Keadilan Tanpa Pandang Bulu
Islam juga mengajarkan bahwa keadilan berlaku untuk seluruh umat manusia, tanpa memandang latar belakang keyakinannya. Jangan pernah merasa bebas berbuat semena-mena kepada mereka yang berbeda iman. Perlu diingat bahwa doa orang yang terzalimi memiliki “jalur khusus” untuk dikabulkan oleh Allah SWT.
Rasulullah SAW memberikan peringatan keras:
“Waspadalah terhadap doa orang yang terzalimi, karena sesungguhnya tidak ada hijab (penghalang) antara doanya dengan Allah.” (HR. Bukhari)
Kalimat ini menegaskan bahwa Allah Maha Mendengar rintihan hamba-Nya yang disakiti, terlepas dari apa pun status agamanya.
Mengadu Hanya kepada Allah
Jika saat ini Anda merasa sedang berada dalam posisi yang dizalimi, janganlah membalas dengan keburukan yang serupa. Kembalikanlah segalanya kepada Allah SWT, Zat Yang Maha Melindungi dan Maha Mengetahui segala sesuatu yang tersembunyi. Yakinlah bahwa tidak ada satu pun kekuatan di dunia ini yang sanggup menandingi kekuasaan-Nya.
Untaian Doa Saat Menghadapi Kezaliman
Terdapat dua doa utama dari para nabi yang bisa kita amalkan saat menghadapi tekanan atau perlakuan buruk dari orang lain:
1. Doa Nabi Musa AS (QS. Al-Qashas: 21) Doa ini dibaca saat Nabi Musa memohon perlindungan dari kejaran pasukan Fir’aun:
رَبِّ نَجِّنِىۡ مِنَ الۡقَوۡمِ الظّٰلِمِيۡنَ
“Ya Tuhanku, selamatkanlah aku dari orang-orang yang zalim itu.”

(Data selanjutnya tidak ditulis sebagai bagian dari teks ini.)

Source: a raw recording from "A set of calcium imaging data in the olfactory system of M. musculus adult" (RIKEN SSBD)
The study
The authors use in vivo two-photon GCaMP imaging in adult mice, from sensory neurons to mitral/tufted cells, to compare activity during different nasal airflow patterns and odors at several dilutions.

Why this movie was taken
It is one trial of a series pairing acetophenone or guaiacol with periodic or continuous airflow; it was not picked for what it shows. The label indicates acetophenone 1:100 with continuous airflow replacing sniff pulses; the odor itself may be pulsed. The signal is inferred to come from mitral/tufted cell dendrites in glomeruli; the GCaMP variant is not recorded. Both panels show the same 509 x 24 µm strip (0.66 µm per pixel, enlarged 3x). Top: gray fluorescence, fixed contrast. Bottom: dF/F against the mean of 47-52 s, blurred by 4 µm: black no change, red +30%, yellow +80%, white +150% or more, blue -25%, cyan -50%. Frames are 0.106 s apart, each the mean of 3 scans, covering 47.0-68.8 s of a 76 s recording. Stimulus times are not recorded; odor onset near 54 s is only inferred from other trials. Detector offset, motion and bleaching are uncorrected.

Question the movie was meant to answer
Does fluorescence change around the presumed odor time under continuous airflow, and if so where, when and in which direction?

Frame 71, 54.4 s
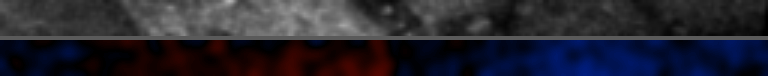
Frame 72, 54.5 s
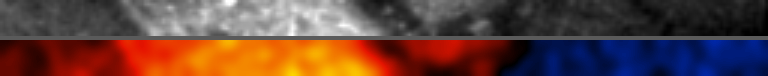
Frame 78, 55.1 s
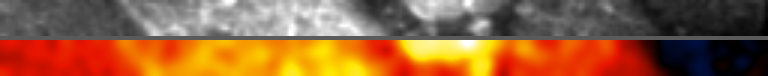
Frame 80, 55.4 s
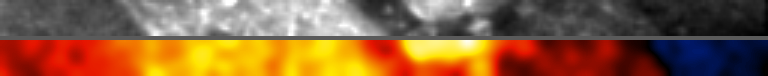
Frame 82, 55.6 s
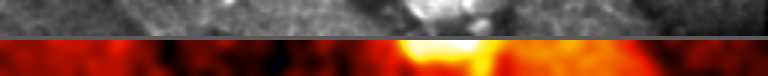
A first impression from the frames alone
One glomerular region switches from suppressed to excited during the same pulse train. Seen: the far end is below baseline at 54.4-54.5 s and again at 55.1-55.4 s, then is raised at 57.6-60.0 s and at 60.7 s. Measured values in the notes go from about -11% to peaks near +20% while the small tuft and wider region weaken over the same beats. Inference: inhibition from adapting neighbours may fade and release this region, or a low-affinity or slowly accumulating sensory input may build up. Background does not predict a sign change within one stimulus.

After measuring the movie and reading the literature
Region silenced by odor, then excited, beat by beat
In a mouse olfactory bulb, one patch of output-neuron tissue dims for about the first second of a pulsing odor, then brightens and stays bright for several seconds after the odor ends; this happened in 3 of 3 acetophenone trials and 0 of 3 trials of a different, more dilute odor, all from the same field of view.

The far end of this strip, probably one glomerulus (inferred), changes sign within one acetophenone stimulus: 3 of 3 acetophenone trials, 0 of 3 guaiacol trials, one field. What decides the cause could not be tested: input imaging, GABA block, matched dilutions, a structural channel.

Seen: as the large neighbouring region lights up, the patch dims to about -12%; a second dip follows on the next beat, and from about 1 s it rises with 0.6 s pulses to peaks near +20%, then plateaus. Troughs rise with peaks. When the odor ends and the big region falls below baseline, the patch steps up again in 3 of 3 and decays over 4-5 s. Guaiacol gives the first dimming in 3 of 3, then a patch held at -6 to -8% under continuous airflow and near -2% under periodic airflow.

Processing is an unlikely source. Averaging three scans and a 4 micron blur cannot produce a change of sign over seconds across a whole region; the less blurred grey panel agrees. Baseline choice shifts all beats together. The excerpt covers the stimulus and about 8 s after it. Bleed from neighbours would make the first beat the brightest, and it is the darkest; only the post-odor level in 147 could be matched by bleed. Lateral shifts are half a pixel or less in all six movies. Small depth changes remain possible.

The first reader offered two causes. Release from fading neighbours is weak as the sole one: in 147 the big region is flat from beat 2 while the patch climbs, and in 149 the neighbours fade while the patch sinks. Yet the big region stays strong in guaiacol, wide and tuft fade in every trial, and the step at odor end looks like release. So I favour two processes, fast inhibition in both odors and a slower excitation under acetophenone 1:100, with release adding to it. Growing excitation and fading inhibition over fixed excitation are not separable here. Odor and dilution differ together.

Against a tidy account: 145 peaks at beat 6 and then sags; 149 drifts up to +8.9% after the odor; in periodic trials airflow rhythm blurs the dip's onset.

Nearest in print is PMC8059884: facilitating, slow and suppressed mitral/tufted responses over successive inhalations, largely mirrored in glutamate input. PMC11908152 models suppressed-to-excited across concentrations. What is left is the within-stimulus inversion by beat number, a combination of known parts. The source paper could not be read. The decisive test is both odors at matched dilutions with glutamate or axon-terminal imaging, with and without GABA blockers.

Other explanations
1. Disinhibition by adapting neighbours alone (about 12%). For: in 146 rho is about -0.8 with wide, tuft and big over 10 beats, but two monotonic trends correlate anyway; in 145 it is -0.53 to -0.65, in 147 -0.76 (wide), -0.83 (tuft), -0.39 (big). Against: in 149 the correlation is reversed (+0.76 to +0.82): neighbours fade and the far end sinks. Not excluded: in guaiacol the big region stays high (+62 to +70%) and could hold the patch down, so release from it remains a contributor.
2. Adapting inhibition over a fixed excitation (about 15%): cannot be separated from growing excitation in this signal. Guaiacol suppression does not fade in 149 or 150.
3. Post-inhibitory rebound alone (about 5%): the rise comes during the odor. A late, smaller rise follows guaiacol in 1 of 3 (149), so some rebound is possible.
4. Stray light from neighbours (under 4%): a single source scaled to the late level predicts +14 to +91% in the first 0.7 s in 3 of 3 acetophenone trials; -6 to -12% is observed. After the odor it predicts negative values in 146 and 145 against +12 to +13; in 147 wide-region bleed (+11.4) could match the observed +13.9. My earlier three-source fit is unstable: it predicted -41% for 152 against -6% observed, so I do not rely on it. Some bleed into pulse amplitude is possible.
5. Motion (lateral under 2%, depth about 3%): high-passed landmark shifts are 0-0.5 px in all six trials; a 3 px shift would make at most about +/-10%. Depth shift is not strictly excluded.
6. Blood-volume darkening for the dip (under 3%): onset too fast by general knowledge.
7. Bleaching: wrong sign for the rise; signal returns to about 0.

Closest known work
Nearest: PMC8059884 (passages read): glutamate and calcium imaging on mitral/tufted dendrites over repeated inhalations; adapting, facilitating, slow and suppressive responses, biphasic glutamate responses in 3.5% (26/748) of glomerulus-odor pairs, slowly increasing responses recruited in weakly responsive glomeruli at high concentration. Left as new: suppressed first, excited later, in a fixed beat order, outlasting the odor, in one region under one odor/dilution; not described in the passages read.
PMC8578712 (passages read): suppressive mitral/tufted responses survive GABA-B block, vanish with glutamate blockers; no sign switch in the passages.
PMC11908152 (passages read): model glomeruli change from suppressed to excited across concentrations, not within one stimulus.
PMC4219419 (passages read): slow-rising, persistent and off-responses of mitral cells in long odors; no switch in the passages.
PMC3610170 (passages read): sniff-modulated dynamics; no switch in the passages.
PMC4585128 (abstract opening only, search results): habituation, opposite direction.

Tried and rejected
Single-source bleed (rejected for the early dip in 3 of 3, for the post-odor level in 2 of 3). Three-source fit (unstable, not relied on). Landmark registration raw (early fits up to 1.5 px, contaminated by the neighbour) and high-passed (0-0.5 px). Neighbour adaptation as sole cause (disfavoured). Chance fluctuation (baseline 6-frame means within about +/-3%). First registration run failed on a software argument. A guaiacol-trained neighbour fit was not used because its regressors are collinear.

2. Doa Nabi Yunus AS (QS. Al-Anbiya: 87) Doa ini dibaca saat beliau berada dalam kesulitan besar di dalam perut ikan paus. Doa ini mengandung pengakuan akan kebesaran Allah dan permohonan ampun atas kekhilafan diri:
لَّاۤ اِلٰهَ اِلَّاۤ اَنۡتَ سُبۡحٰنَكَ ۖ اِنِّىۡ كُنۡتُ مِنَ الظّٰلِمِيۡنَ
“Tidak ada Tuhan selain Engkau, Mahasuci Engkau. Sesungguhnya aku termasuk orang-orang yang zalim.”
Semoga dengan memahami hakikat keadilan ini, kita terhindar dari perilaku menzalimi orang lain dan senantiasa berada dalam perlindungan-Nya saat menghadapi ujian kehidupan.